═════ EXERCISE DATA
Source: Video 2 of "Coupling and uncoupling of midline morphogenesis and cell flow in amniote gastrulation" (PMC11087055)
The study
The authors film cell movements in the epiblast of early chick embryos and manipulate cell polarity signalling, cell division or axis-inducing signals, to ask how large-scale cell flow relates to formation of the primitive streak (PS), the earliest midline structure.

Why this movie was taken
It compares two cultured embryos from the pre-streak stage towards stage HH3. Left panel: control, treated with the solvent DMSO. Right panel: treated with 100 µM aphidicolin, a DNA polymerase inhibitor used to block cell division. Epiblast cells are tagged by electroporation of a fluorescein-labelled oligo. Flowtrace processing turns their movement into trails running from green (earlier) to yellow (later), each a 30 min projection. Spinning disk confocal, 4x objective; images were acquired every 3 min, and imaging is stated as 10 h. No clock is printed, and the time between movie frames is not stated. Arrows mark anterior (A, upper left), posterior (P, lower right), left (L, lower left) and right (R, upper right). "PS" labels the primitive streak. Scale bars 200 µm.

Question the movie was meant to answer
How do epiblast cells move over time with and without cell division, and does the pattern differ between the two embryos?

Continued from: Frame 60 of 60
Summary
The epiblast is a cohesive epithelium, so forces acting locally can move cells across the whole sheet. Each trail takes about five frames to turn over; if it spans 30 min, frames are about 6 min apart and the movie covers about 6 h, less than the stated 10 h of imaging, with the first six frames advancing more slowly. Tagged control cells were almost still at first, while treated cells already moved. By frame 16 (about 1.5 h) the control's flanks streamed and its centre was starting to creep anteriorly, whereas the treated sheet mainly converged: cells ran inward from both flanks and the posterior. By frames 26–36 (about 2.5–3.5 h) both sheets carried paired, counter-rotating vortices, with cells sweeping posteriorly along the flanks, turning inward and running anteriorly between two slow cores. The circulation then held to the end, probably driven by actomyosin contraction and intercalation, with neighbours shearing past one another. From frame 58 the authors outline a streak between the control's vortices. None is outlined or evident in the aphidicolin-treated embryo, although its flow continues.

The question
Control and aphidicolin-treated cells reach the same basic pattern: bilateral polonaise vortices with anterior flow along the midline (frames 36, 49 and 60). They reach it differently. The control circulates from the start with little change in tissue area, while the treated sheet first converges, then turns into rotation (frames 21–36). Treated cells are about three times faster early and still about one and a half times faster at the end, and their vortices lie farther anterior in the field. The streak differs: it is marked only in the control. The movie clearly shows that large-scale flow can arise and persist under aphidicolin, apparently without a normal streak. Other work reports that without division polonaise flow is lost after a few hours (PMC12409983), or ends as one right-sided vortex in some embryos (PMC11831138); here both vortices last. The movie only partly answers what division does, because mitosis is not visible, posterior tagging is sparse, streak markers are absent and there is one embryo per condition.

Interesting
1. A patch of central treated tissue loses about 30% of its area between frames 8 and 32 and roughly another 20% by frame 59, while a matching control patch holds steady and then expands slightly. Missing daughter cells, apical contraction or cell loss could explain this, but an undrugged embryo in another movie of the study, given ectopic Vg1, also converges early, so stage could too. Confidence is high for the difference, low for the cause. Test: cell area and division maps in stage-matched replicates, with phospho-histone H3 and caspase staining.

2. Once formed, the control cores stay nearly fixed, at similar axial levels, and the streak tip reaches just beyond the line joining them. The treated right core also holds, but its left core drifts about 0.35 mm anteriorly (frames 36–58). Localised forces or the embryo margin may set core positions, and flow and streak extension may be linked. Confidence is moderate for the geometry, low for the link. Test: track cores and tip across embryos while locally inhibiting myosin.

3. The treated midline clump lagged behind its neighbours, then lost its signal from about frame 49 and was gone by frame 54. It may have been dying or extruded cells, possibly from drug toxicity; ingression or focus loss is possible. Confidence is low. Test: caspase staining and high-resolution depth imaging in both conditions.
══════════
═════ EXERCISE DATA
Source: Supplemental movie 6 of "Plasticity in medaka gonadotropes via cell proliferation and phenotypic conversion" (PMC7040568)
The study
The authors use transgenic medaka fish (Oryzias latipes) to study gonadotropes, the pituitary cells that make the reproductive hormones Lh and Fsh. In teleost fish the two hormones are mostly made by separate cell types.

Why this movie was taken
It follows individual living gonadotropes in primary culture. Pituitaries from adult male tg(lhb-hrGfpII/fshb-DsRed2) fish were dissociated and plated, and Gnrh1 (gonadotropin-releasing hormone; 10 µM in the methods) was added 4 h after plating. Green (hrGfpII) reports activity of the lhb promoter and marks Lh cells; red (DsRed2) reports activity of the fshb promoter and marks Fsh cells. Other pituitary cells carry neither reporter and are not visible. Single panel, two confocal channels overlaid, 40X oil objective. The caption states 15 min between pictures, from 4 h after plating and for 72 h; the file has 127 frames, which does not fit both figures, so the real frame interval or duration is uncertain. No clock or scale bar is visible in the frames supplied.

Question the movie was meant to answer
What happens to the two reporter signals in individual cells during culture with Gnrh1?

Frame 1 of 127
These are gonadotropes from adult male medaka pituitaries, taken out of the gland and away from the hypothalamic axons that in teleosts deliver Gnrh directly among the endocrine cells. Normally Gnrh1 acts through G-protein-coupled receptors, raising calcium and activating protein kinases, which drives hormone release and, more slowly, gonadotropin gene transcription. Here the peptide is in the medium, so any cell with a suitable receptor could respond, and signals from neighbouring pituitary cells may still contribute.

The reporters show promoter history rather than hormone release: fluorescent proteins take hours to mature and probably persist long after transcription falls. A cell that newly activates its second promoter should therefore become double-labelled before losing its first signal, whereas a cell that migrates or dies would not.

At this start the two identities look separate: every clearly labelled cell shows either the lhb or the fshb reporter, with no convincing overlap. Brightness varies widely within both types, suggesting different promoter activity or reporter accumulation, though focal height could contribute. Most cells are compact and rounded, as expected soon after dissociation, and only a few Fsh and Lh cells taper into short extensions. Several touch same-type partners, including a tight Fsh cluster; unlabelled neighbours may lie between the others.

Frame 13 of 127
══════════
Lines above that have "primitive": copy each of them.

The authors film cell movements in the epiblast of early chick embryos and manipulate cell polarity signalling, cell division or axis-inducing signals, to ask how large-scale cell flow relates to formation of the primitive streak (PS), the earliest midline structure.
It compares two cultured embryos from the pre-streak stage towards stage HH3. Left panel: control, treated with the solvent DMSO. Right panel: treated with 100 µM aphidicolin, a DNA polymerase inhibitor used to block cell division. Epiblast cells are tagged by electroporation of a fluorescein-labelled oligo. Flowtrace processing turns their movement into trails running from green (earlier) to yellow (later), each a 30 min projection. Spinning disk confocal, 4x objective; images were acquired every 3 min, and imaging is stated as 10 h. No clock is printed, and the time between movie frames is not stated. Arrows mark anterior (A, upper left), posterior (P, lower right), left (L, lower left) and right (R, upper right). "PS" labels the primitive streak. Scale bars 200 µm.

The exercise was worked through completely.